Whole genome shotgun sequencing

This strategy breaks the genome into fragments that are small enough to be sequenced, then reassembles them simply by looking for overlaps in the sequence of each fragment. It avoids the laborious process of making a physical map (Figure \(\PageIndex{2}\)). However, it requires many more sequencing reactions than the clone-by-clone method, because, in the shotgun approach, there is no way to avoid sequencing redundant fragments. There is also a question of the feasibility of assembling complete chromosomes based simply on the sequence overlaps of many small fragments. This is particularly a problem when the size of the fragments is smaller than the length of a repetitive region of DNA. Nevertheless, this method has now been successfully demonstrated in the nearly complete sequencing of many large genomes (rice, human, and many others). It is the current standard methodology.

However, shotgun assemblies are rarely able to complete entire genomes. The human genome, for example, relied on a combination of shotgun sequence and physical mapping to produce contiguous sequence for the length of each arm of each chromosome. Note that because of the highly repetitive nature of centromeric and telomeric DNA, sequencing projects rarely include these heterochromatic, gene poor regions.
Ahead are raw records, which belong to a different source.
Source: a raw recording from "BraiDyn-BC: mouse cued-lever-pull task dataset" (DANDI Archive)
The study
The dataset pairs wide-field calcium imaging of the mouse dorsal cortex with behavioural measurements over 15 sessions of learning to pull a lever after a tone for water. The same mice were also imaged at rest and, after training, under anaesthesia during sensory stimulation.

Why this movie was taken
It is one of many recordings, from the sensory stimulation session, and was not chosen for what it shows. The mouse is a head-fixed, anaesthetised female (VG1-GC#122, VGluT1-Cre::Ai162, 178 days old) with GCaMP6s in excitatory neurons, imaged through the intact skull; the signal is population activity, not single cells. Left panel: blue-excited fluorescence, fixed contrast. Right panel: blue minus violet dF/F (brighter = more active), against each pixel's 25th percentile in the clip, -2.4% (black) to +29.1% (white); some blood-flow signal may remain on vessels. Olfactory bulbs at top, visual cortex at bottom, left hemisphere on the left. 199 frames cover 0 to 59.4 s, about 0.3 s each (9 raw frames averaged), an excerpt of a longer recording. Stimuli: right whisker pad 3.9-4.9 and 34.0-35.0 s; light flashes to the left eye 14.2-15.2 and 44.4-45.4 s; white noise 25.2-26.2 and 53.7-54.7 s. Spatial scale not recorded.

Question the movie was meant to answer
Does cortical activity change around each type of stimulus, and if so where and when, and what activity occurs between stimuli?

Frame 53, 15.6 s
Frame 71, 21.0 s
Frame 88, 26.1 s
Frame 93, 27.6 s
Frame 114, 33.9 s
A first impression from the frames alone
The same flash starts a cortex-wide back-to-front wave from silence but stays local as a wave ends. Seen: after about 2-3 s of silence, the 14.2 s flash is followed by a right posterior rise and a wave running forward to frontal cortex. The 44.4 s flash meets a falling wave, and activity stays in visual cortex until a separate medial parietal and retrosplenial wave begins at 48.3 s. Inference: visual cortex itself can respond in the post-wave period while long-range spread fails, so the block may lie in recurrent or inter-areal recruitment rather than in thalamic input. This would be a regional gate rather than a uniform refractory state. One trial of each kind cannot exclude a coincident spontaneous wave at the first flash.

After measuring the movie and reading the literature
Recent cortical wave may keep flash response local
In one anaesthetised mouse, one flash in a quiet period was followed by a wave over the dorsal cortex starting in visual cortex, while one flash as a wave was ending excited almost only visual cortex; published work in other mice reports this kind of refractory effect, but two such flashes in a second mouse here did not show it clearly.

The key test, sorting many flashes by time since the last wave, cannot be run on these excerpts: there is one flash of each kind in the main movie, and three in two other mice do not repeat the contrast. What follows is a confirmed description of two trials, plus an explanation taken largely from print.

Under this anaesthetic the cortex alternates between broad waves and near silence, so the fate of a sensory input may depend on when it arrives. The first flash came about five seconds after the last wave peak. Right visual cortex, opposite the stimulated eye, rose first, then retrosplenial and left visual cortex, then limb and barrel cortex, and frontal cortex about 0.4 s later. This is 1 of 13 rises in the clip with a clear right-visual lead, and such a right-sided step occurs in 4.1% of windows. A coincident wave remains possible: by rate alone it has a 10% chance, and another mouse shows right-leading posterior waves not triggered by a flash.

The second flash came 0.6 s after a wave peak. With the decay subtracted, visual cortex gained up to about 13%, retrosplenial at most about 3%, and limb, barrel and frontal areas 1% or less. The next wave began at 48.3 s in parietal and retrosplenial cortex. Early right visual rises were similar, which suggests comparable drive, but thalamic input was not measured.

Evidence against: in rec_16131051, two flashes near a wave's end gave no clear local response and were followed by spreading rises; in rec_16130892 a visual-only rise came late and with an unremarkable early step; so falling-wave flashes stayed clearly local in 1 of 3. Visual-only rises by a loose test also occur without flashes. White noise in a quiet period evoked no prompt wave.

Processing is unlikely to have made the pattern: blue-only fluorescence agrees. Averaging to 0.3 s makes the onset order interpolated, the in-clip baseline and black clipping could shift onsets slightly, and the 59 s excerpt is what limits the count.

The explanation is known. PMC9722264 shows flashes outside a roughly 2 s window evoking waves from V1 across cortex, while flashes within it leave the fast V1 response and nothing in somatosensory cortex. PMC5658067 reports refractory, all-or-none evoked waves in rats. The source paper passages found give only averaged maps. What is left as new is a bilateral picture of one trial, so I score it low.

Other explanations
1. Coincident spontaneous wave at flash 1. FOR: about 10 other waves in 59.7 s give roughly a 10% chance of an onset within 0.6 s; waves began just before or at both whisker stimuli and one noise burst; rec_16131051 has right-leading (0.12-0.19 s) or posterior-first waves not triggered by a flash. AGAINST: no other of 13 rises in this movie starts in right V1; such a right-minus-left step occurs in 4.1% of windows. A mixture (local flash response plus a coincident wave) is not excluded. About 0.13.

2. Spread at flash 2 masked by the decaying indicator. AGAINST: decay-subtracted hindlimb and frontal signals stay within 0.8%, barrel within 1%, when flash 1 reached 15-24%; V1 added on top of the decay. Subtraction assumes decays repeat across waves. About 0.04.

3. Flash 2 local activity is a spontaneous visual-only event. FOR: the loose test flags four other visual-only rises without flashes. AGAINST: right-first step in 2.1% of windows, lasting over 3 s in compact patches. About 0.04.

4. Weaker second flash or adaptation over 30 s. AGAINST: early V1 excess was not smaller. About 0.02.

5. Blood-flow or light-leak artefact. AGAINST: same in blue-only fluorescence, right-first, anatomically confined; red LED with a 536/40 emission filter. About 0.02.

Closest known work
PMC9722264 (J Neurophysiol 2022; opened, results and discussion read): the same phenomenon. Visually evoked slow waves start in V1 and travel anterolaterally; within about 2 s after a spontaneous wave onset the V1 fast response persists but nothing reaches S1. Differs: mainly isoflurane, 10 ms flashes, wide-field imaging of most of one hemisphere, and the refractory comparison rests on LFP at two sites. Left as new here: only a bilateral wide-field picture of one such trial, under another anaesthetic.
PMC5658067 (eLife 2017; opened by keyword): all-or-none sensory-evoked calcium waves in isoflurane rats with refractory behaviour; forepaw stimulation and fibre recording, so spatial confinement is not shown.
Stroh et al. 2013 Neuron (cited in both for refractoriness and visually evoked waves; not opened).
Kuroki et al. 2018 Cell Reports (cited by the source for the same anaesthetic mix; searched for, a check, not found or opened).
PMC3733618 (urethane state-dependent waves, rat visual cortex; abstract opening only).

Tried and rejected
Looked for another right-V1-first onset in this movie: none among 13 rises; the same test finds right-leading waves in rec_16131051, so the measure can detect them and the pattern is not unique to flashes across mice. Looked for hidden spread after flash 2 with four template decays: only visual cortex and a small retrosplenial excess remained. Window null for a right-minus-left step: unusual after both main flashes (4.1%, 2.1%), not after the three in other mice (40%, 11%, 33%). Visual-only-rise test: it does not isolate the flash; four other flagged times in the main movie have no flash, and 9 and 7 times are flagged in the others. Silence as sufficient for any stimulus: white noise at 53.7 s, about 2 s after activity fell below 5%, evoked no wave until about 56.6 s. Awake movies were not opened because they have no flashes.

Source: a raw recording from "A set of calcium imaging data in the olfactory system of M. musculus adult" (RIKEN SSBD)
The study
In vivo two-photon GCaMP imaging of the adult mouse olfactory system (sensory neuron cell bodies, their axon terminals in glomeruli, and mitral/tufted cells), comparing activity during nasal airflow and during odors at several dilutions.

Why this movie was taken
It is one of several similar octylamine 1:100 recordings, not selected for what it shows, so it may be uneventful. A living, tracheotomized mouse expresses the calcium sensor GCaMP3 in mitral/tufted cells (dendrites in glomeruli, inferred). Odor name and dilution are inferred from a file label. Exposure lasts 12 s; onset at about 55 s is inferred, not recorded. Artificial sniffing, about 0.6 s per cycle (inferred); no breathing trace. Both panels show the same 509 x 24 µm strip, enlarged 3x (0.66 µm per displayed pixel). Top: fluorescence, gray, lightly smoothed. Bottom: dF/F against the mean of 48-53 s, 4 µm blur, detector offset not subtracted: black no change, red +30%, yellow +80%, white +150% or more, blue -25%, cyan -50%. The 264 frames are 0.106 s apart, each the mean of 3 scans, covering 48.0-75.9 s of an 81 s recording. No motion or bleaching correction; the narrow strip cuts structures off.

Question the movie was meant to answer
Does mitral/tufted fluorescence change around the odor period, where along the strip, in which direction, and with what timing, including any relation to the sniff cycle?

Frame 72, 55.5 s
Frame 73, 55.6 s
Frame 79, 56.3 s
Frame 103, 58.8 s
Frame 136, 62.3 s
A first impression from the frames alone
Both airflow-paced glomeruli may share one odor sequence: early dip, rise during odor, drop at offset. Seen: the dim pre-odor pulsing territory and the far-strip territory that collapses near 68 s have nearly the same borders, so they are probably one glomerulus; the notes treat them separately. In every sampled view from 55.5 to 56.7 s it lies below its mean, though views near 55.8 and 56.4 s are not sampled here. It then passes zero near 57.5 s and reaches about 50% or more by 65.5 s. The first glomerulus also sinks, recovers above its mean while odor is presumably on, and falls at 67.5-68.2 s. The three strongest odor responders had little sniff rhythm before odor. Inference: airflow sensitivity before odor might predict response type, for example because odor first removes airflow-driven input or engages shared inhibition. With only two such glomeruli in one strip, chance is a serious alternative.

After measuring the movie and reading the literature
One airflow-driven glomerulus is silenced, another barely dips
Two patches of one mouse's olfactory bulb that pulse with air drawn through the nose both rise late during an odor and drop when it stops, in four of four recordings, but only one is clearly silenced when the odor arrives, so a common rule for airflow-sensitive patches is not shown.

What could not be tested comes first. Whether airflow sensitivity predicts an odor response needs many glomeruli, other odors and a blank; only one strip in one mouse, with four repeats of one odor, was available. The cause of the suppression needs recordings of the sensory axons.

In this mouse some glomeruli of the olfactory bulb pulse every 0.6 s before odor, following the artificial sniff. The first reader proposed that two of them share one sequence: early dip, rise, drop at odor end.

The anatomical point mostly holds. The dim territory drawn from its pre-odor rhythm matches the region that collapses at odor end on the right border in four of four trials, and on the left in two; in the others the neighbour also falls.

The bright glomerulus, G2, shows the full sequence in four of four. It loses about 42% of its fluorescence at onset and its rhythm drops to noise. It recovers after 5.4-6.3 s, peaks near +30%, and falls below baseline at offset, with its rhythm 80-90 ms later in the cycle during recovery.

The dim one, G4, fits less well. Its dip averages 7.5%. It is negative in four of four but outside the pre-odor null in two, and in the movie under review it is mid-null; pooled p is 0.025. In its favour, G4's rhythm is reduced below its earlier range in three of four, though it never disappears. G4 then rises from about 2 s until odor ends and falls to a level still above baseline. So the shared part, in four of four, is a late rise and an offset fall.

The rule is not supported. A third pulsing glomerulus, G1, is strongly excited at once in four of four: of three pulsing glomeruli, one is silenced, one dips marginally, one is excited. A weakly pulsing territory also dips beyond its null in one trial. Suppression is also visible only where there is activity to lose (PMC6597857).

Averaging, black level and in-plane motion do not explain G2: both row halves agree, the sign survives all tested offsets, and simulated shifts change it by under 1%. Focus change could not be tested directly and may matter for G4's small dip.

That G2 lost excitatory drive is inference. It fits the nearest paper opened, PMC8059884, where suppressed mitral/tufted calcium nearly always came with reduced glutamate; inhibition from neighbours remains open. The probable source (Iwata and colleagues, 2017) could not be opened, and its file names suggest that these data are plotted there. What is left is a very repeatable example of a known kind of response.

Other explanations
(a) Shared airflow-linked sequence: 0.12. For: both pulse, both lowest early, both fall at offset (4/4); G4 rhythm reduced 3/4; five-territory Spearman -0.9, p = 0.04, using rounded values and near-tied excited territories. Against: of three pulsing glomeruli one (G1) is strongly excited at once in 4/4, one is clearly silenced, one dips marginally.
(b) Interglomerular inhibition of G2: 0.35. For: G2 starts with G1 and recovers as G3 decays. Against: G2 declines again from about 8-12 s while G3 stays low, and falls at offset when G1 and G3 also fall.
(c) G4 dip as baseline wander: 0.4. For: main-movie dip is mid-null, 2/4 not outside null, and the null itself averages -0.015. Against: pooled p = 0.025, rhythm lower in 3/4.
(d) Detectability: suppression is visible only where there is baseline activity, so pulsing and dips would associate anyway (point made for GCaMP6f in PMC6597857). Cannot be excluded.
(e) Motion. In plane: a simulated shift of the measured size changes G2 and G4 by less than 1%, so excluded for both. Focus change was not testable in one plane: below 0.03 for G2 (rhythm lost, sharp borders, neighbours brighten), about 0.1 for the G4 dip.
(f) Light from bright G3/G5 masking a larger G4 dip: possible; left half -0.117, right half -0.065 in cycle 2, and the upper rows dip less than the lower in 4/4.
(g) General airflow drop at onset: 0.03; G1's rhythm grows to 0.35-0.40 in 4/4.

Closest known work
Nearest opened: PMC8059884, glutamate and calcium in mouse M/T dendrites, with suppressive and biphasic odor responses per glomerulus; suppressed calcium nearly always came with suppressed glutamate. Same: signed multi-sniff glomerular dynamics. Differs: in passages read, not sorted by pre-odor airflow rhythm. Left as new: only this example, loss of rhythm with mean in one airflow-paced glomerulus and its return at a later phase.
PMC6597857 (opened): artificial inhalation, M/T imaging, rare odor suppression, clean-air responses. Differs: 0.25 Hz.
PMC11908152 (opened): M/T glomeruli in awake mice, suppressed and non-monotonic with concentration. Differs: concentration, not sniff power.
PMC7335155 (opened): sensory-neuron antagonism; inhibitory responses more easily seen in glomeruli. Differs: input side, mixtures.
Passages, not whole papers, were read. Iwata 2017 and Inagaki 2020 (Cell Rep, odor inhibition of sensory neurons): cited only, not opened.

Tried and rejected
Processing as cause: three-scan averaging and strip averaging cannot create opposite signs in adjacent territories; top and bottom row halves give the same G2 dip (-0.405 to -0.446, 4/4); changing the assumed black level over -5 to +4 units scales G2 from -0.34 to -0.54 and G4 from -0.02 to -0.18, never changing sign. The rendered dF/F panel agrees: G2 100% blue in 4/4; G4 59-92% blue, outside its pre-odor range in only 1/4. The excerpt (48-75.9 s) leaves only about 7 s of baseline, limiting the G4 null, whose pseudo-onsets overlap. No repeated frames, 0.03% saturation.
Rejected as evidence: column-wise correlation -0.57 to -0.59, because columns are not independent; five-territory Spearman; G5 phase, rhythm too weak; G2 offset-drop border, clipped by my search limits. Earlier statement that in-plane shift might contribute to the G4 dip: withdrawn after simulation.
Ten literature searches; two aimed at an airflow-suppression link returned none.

Fig11.8.png — Figure \(\PageIndex{2}\): Genome sequencing strategies. A clone-by-clone strategy (left) in which the genome is divided into progressively smaller units (clones) before sequencing. Whole genome shotgun strategy (right) assembles the sequence from all the smaller reads. (Origianl-Deyholos-CC:AN)

Genome analysis

An assembled genome is a string of millions of A’s,C’s,G’s,T’s. Which of these represent nucleotides that encode proteins, and which of these represent other features of genes and their regulatory elements? The process of genome annotation relies on computers to define features such a start and stop codons, introns, exons, and splice sites. However, few of the predictions made by these programs is entirely accurate, and most must be verified experimentally for any gene of particular importance or interest.